Step two: Pay enough money to make Donald Trump smile. This step ensures that proper handling of your paperwork is made.... Well, proper as in... ahem... series of online disasters resulting in deep and mystical wonderments as to why any of the application materials were on paper to begin with. Note: The majority of applications are done online. You just tricked into doing secondary applications for some of the residency programs that believe in further torture.

Step three: Get fat on airplane peanuts and get enough action from TSA patdowns to last ten marriages. I swear a few of them buy me dinner afterwards.

Step four: Go through interview interrogations that would make the CIA proud.

Step five: Live the life of an insomniac worrying over whether or not you'll get into a residency program.

Step six: Find out that you matched to a program. Spend the next few days twitter-pated that God blessed you with the perfect residency program that will turn you into the kind of doctor that you have been hoping to become.

Step seven: Suddenly realize that you're going to be medically responsible for saving lives.

Step eight: You're still stuck on step seven. The shock is just too much. ;)

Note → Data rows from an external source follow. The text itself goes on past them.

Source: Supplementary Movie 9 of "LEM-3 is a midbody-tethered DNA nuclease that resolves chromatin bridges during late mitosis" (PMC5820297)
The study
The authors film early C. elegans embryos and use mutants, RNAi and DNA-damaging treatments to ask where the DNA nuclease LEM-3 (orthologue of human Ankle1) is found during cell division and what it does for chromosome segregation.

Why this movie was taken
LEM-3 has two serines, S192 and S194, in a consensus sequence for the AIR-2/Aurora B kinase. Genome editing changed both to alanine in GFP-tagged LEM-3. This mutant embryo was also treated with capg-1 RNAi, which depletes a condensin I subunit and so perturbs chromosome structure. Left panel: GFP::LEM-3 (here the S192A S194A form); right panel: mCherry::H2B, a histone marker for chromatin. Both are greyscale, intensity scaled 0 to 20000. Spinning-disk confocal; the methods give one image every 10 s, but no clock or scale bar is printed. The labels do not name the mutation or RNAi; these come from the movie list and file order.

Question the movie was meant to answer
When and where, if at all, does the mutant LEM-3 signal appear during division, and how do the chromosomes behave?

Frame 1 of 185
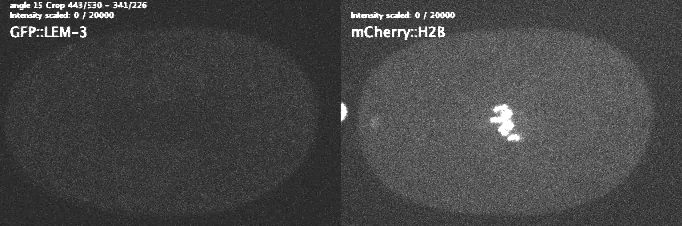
The embryo is a single undivided zygote in prometaphase of its first mitosis. Its mCherry::H2B-marked chromosomes are condensed in one cluster near the cell centre, with arms and one clump still jutting out, so a tidy metaphase plate has not formed. Condensin I depletion may contribute to this ragged shape, but chromosomes still congressing would look similar.

Normally, spindle microtubules align the replicated chromosomes, cohesin cleavage frees the sister chromatids, and the spindle pulls them apart before a furrow cuts between them. Condensin I helps compact and resolve the sisters. In other work, its loss leaves DNA bridging the separating masses, in the path of cytokinesis. AIR-2/Aurora B acts on chromosomes until metaphase, then moves to the spindle midzone and midbody, where it could phosphorylate a nuclease able to process such bridges. Human Ankle1 has also been reported at the midbody. The experiment asks whether LEM-3 can still reach its site without S192 and S194.

For now, the mutant GFP::LEM-3 is only a faint, even haze in the cytoplasm, with no enrichment on the chromosomes. The bright H2B spot just outside the embryo is probably a polar body, or a neighbour's chromatin, and would mark the anterior only if the former.

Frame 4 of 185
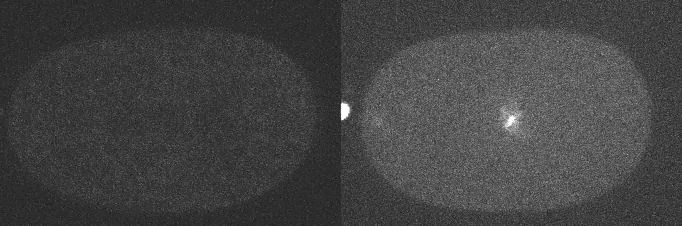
The zygote is still in its first mitosis, and there is no sign yet that the sister chromatids have separated. The mCherry::H2B mass shrinks within a few images to a small bright core with a blurred halo, but no second mass moves away from it and no furrow cuts in. Chromosomes cannot lose that much chromatin in about 30 s or less, and decondensation would come only after segregation. Most of the chromatin has therefore probably left the focal plane, as the embryo outline also shifts slightly; a tilting spindle or further congression could contribute. The remaining core cannot be read as a compact metaphase plate, or as a defect caused by condensin I loss.

A faint H2B spot just inside the pole beside the bright outer body comes and goes with focus. It could be the second polar body, which would modestly favour that end being anterior.

Mutant GFP::LEM-3 stays diffuse in the cytoplasm, with no focus on chromatin. This says little about its recruitment, because no midzone or midbody is evident yet.

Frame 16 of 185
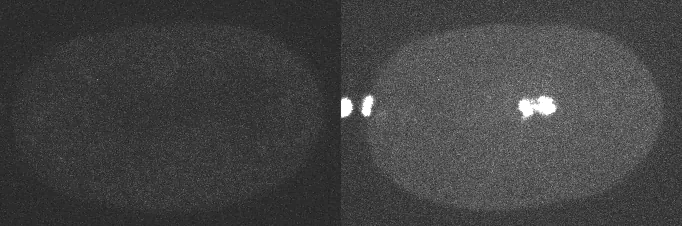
The zygote aligns its chromosomes and enters anaphase, but the sister chromatids do not come apart cleanly. Within 20-60 s of the last note, H2B-marked chromatin forms a plate across the embryo's long axis; it broadens, and two masses along that axis can first be told apart about 90 s after the last note. Cohesin has presumably been cleaved, yet a chromatin strand still joins the lumpy, rounded masses instead of leaving the clear gap between parallel bars that the same LEM-3 mutant shows without capg-1 RNAi. Incomplete compaction and resolution after condensin I depletion probably explains this, although the masses are still close and the signal saturated. The chromatin nearly disappears for one image just after the two masses become distinct and then returns in full, which supports a focus effect, as inferred earlier.

The dividing chromatin now lies farther from the probable polar bodies, consistent with cortical pulling on the spindle toward the posterior.

Mutant GFP::LEM-3 remains diffuse, with no focus on the bridge. No furrow is present, so midbody recruitment is still untested.

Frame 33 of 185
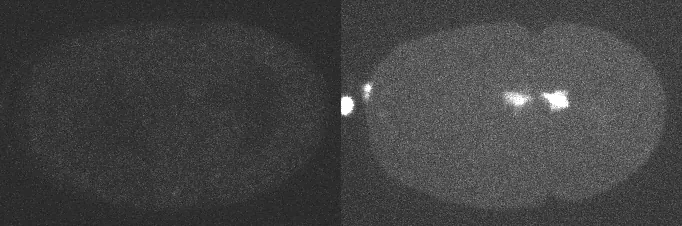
The zygote has begun cytokinesis while its sister chromatin is still poorly separated. About 20-30 s after the last note the cortex indents between the two H2B masses; one side reaches its depth almost at once and the other within about another 30 s, and over the next two minutes the visible notches hardly deepen. Midzone and astral microtubule signals presumably activate RhoA and actomyosin there. The furrow sits nearer the end away from the probable polar bodies, as expected for a larger anterior AB and a smaller posterior P1.

The masses roughly double their spacing but keep points of chromatin directed at each other, as if trailing arms were under tension while the spindle pulls. This strengthens the case for a bridge after condensin I depletion. The strand is no longer clearly continuous, but whether it resolved, thinned below detection or left focus is unclear: the whole chromatin signal dims and recovers with focus.

Mutant GFP::LEM-3 shows no clear focus at the furrow or between the masses. No midbody has formed yet, so the key test is still ahead.

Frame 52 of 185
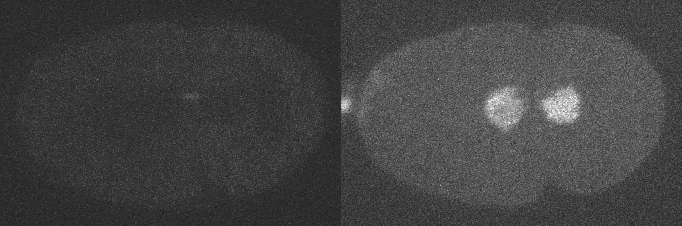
The mutant GFP::LEM-3 now forms a weak focus between the sister chromatin masses. A barely detectable patch appears about 30 s after the last note, stays through the interval, strengthens over the last minute and is a short streak along the spindle axis by about three minutes. It falls in the H2B gap, so bleed-through is unlikely. It could mark the compacting midzone, a nascent midbody or thin bridge DNA. Losing S192 and S194 therefore does not fully block recruitment, but this focus alone cannot show whether recruitment is reduced.

The zygote is also leaving mitosis: both masses swell and dim as chromatin decondenses, presumably inside re-forming nuclear envelopes. The anterior one rounds first, while the posterior keeps a point toward its sister until the end, consistent with a persisting tether. They stay close together, although no continuous H2B bridge is visible.

The furrow is now deeper than its outline suggests: the notch on one side deepens by more than half, and a thin dark cleft in the cytoplasmic GFP runs from it toward the LEM-3 focus, as closely pressed ingressing membranes would look. Completion around the bridge is unproven.

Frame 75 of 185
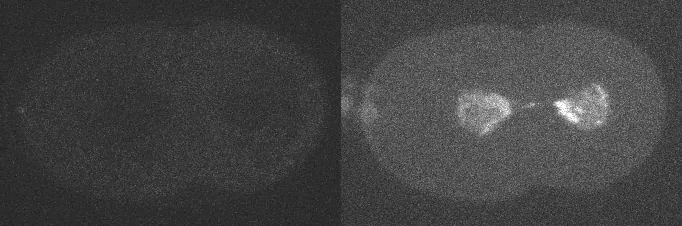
The daughter nuclei are still tied together by DNA as the embryo enters interphase. For the first two minutes they stay close and swell. They then move apart at increasing speed, and their spacing rises by more than half, while both are drawn into teardrops with H2B concentrated on the sides facing each other. A thin H2B thread emerges in the gap and is clearest at the end. The bridge therefore probably never resolved and had only been too thin or out of focus to see. Centrosome-linked dynein pulling on the nuclei, against chromatin left entangled by condensin I depletion, would explain this stretching.

Mutant GFP::LEM-3 compacts from a streak into a dot, is brightest roughly 90 s into the interval, and fades only in the last 30-40 s, after the thread has begun to emerge. A dot that compacts and then goes while the DNA thread stays fits midzone material condensing into a midbody better than stable binding along bridge DNA. Diffuse GFP stays level, so bleaching is unlikely; focus could contribute to the fading.

The furrow notches become shallower, but the dark cleft between notch and focus persists until shortly before the focus fades. Daughters pressing together therefore explains the flattening better than furrow regression.

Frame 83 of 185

Now, that's why I have been busy. :D

The Talented Mr. Turmeric

Related to ginger and galangal, turmeric is a spice ground from the dried rhizome of a yellow flowering perennial plant found in India known as the Curcuma longa or Curcuma domestica.

Turmeric is used as a major ingredient in curry and has been proven to have strong antiinflammatory properties. In Europe, turmeric has been used to provide relief for stomach ailments, gallbladder conditions, rheumatoid arthritis, and as a potential adjuvant immunosuppressant.

The active ingredients in turmeric are volatile oils called curcuminoids, the most widely studied of which is curcumin. It has been shown to have antiviral, antineoplastic and antioxidant properties.

But the property that I want to talk about here is its pain killing ability. Yep, your curry cuts pain by being a Cox-2 inhibitor. A study in the Journal of Natural Remedies showed that a dose of 100mg of turmeric had significant analgesic properties.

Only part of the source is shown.